What is the word for the values derived from an ordered set such that the values divide (by virtue of their positions; not by their value) the set into 3 subsets that have an equal or nearly equal number of members? What is the word when the values are drawn from the set?

What is the generic word that applies regardless of the number of subsets?

EDIT: The parenthetical "by virtue of their positions" is probably unnecessary because, as I said, the set is ordered and the subsets have a (nearly) equal number of members.

EDIT: Four answers are sought: a word for a value in the case of 3 subsets, a word for a datapoint in the case of 3 subsets, a word for a value in the general case, a word for a datapoint in the general case.

3 Answers 3

5

I think you are looking for the word tercile. The general concept is called quantile.

  • 1
    Good, I didn't like that name anyway. Since medoid ends in -oid, I will start calling it the quantoid.2011-09-25
2

I hadn't really encountered the term "medoid" before, but, having looked at the Wikipedia entry, I wonder if it even really generalizes the way you want it to.

Wikipedia defines the medoid of a set of points as the point in the set which minimizes the average distance (for some given distance function $\delta$) to all the other points, i.e.

$\operatorname{medoid}_\delta(S) = \underset{x \in S}{\operatorname{arg\,min}}\ \sum_{y \in S}\ \delta(x,y).$

I don't see how to generalize that to dividing the data set into $n$ subsets. Of course, when $S \subset \mathbb R$ and $\delta(x,y) = |x-y|$, then the medoid is the median (or to be exact, since neither is necessarily unique, each medoid is a median), and then there is a natural generalization to arbitrary quantiles: if the quantile is not uniquely defined, just pick one of the endpoints of the range. But I'm not sure if that is really different enough from the basic concept of quantiles to need a separate name.

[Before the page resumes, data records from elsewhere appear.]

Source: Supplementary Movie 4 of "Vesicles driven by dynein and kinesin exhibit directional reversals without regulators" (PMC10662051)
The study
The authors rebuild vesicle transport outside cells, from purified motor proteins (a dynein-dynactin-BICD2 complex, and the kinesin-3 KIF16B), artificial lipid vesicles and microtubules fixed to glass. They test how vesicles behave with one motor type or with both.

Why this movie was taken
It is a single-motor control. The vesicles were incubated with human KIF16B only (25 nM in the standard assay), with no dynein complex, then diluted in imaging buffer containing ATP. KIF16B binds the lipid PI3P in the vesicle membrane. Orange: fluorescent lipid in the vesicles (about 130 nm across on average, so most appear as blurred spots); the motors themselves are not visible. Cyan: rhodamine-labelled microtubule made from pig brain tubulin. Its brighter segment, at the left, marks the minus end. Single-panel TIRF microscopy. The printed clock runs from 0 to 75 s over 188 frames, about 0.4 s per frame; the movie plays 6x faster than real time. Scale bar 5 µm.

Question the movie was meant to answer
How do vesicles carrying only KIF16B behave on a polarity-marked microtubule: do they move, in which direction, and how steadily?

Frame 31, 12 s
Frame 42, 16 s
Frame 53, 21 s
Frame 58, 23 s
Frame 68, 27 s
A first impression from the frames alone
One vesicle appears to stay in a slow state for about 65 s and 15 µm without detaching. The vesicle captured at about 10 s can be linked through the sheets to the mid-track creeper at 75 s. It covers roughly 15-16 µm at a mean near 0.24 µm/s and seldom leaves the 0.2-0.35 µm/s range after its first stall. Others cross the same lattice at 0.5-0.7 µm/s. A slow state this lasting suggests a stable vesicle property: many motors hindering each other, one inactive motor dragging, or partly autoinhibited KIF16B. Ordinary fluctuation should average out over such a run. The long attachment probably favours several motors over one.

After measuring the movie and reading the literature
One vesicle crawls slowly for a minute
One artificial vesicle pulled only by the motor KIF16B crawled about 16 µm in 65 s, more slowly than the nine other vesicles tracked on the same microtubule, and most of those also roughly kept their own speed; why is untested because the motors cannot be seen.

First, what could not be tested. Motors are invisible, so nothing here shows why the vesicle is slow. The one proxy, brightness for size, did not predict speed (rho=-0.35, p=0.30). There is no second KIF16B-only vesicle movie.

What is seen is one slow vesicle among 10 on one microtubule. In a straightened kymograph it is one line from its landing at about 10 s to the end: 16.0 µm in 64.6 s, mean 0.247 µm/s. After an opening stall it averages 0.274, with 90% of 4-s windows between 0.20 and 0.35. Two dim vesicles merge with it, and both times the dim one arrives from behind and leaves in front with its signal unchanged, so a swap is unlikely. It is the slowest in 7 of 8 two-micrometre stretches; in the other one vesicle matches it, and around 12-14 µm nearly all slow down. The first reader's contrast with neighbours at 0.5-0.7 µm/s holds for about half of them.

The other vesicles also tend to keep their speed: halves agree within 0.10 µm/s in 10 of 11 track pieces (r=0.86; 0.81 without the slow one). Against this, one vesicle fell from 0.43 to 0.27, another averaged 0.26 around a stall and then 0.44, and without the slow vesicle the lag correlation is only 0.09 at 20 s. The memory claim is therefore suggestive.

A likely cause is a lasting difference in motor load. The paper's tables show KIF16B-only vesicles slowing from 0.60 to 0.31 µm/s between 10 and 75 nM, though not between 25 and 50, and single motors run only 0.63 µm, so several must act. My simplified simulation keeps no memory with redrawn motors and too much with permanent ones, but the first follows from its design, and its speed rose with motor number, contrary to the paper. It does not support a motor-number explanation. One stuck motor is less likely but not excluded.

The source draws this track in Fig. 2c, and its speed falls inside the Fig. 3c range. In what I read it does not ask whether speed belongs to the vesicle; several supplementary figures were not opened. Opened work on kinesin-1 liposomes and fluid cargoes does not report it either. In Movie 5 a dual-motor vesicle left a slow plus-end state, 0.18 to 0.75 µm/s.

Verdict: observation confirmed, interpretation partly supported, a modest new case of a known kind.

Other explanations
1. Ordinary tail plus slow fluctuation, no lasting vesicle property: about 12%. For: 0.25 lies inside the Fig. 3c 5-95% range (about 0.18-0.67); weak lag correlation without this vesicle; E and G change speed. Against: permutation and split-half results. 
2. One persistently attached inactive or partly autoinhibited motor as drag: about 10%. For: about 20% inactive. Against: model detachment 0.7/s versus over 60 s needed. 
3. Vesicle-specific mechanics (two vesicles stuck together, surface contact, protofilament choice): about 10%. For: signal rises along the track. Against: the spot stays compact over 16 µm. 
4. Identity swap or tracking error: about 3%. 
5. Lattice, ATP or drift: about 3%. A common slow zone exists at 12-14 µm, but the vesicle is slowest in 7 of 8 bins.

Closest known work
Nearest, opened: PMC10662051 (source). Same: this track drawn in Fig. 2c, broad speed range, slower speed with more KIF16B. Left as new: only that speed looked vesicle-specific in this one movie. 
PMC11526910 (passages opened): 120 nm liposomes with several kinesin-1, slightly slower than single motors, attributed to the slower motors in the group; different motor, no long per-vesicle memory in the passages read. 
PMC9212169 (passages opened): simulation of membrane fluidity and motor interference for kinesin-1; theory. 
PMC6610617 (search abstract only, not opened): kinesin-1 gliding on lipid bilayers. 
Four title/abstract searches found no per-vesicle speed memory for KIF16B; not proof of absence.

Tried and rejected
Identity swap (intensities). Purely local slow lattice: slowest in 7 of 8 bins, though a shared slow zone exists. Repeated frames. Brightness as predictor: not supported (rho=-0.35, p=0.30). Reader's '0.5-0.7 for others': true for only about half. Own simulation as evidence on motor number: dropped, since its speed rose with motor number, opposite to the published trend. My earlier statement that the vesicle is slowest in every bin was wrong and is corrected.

Digression: If I'm reading the definitions correctly, the definition of the medoid seems closely related to the Fréchet mean, which is given by

$m_d(S) = \underset{x \in M}{\operatorname{arg\,min}}\ \sum_{y \in S}\ d^2(x,y),$

where $M$ is a metric space equipped with the metric $d$ and containing the set of data points $S \subset M$. (Wikipedia actually gives a weighted version of the definition, but I've left the weights out for simplicity.) Just set $M = S$ and $d(x,y) = \delta^\frac{1}{2}(x,y)$, and you recover the definition of the medoid above.

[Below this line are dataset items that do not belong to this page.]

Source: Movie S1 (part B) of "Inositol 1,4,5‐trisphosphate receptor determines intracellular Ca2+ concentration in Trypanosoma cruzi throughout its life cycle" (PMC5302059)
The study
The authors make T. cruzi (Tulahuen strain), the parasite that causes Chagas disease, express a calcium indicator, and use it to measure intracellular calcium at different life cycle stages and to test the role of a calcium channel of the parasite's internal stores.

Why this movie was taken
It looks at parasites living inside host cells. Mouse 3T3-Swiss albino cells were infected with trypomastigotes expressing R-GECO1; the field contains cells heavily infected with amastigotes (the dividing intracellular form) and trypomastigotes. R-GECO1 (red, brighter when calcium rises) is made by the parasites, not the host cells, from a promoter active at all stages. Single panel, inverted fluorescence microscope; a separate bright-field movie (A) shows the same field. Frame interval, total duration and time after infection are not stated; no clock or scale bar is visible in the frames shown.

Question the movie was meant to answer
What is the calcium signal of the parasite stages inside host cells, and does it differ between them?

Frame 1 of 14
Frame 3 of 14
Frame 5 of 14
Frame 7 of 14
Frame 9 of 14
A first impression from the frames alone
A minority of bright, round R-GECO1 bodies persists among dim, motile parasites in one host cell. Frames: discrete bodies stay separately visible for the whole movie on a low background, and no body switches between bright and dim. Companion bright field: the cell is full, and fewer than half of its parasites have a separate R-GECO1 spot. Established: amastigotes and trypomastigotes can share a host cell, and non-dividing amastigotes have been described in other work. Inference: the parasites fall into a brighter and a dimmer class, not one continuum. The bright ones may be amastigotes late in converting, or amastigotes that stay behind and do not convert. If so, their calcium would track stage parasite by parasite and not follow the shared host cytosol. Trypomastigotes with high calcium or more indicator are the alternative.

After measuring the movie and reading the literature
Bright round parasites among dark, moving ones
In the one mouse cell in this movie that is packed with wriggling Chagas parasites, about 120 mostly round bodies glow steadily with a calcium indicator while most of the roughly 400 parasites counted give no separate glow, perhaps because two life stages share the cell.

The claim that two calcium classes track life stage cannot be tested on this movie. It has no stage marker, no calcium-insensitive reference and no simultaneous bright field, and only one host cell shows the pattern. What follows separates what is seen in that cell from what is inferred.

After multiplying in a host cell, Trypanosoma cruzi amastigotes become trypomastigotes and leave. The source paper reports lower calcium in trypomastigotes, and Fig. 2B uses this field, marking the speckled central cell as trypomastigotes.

The median can also be represented as a Fréchet mean, with $M = \mathbb R$ and $d(x,y) = \sqrt{|x-y|}$. However, there is also another, equivalent (ignoring issues with uniqueness, anyway) definition of the median in terms of order statistics, and it is this definition which extends naturally to other quantiles. Thus, the issue with extending the general definition of the medoid in the same manner is essentially that, except for particular choices of distance function and underlying space, the medoid need not be an order statistic. In that sense, the similarity between the names "median" and "medoid" is merely an unfortunate coincidence.

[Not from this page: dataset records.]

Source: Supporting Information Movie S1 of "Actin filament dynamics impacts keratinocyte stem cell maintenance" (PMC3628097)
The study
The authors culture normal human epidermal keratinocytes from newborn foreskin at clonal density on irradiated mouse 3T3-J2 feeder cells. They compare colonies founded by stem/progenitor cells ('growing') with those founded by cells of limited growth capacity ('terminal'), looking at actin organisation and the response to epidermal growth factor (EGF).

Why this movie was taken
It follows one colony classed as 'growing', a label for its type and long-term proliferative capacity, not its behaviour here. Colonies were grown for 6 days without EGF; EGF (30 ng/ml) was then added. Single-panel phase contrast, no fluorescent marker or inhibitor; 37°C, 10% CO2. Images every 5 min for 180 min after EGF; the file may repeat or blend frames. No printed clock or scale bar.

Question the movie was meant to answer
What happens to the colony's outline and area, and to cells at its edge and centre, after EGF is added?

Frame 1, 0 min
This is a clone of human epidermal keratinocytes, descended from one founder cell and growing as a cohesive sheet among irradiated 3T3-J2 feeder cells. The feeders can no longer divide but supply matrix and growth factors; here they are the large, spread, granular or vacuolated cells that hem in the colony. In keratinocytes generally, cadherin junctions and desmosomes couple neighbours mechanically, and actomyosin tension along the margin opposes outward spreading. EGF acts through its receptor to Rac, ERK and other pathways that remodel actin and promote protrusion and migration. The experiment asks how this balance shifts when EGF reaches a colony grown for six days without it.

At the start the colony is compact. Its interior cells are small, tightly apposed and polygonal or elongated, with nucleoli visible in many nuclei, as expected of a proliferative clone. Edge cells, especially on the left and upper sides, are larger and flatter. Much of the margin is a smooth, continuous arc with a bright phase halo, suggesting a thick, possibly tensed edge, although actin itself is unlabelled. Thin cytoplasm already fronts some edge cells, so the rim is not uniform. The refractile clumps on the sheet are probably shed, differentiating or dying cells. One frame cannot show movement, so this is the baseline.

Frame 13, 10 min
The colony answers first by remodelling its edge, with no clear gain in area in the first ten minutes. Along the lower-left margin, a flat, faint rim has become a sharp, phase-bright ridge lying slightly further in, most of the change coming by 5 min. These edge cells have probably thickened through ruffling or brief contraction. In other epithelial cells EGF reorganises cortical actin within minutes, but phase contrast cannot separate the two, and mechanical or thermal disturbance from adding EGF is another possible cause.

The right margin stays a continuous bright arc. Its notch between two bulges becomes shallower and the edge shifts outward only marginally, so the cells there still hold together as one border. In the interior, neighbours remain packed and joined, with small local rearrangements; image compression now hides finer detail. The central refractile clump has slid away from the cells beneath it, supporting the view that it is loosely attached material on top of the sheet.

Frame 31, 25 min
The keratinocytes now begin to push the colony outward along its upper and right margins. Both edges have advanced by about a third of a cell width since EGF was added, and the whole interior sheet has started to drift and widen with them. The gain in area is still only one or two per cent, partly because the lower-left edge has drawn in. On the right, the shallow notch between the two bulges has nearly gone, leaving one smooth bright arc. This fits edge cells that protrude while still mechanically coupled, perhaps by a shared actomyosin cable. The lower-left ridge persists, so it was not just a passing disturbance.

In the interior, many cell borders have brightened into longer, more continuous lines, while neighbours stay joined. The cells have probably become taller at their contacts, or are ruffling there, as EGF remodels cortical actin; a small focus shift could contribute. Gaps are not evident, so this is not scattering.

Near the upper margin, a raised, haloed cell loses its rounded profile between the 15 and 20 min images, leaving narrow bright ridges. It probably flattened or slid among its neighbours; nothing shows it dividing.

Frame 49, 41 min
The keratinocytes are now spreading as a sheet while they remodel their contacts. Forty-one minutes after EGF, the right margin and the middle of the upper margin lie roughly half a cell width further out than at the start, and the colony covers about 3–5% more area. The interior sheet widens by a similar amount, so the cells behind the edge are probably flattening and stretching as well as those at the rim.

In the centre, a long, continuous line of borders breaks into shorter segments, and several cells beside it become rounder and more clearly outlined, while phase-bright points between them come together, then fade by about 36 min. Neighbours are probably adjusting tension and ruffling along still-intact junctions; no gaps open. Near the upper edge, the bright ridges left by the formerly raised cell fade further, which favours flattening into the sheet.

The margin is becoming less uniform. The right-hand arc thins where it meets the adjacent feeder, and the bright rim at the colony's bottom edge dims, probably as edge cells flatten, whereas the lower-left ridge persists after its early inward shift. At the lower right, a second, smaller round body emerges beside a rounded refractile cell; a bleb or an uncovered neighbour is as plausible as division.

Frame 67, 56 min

Anyway, getting back to the original terminology question, if I wanted to be explicit about my quantiles being actual values from the data set, I might call (or define) the $k$-th $q$-quantile as the $\lceil \frac {nk} q \rceil$-th order statistic, where $n$ is the number of data points.

  • 0
    Medians and medoids need separate names.2011-07-22
1

According to Wikipedia, it is "tertile" or "tercile". The generic word is "quantile".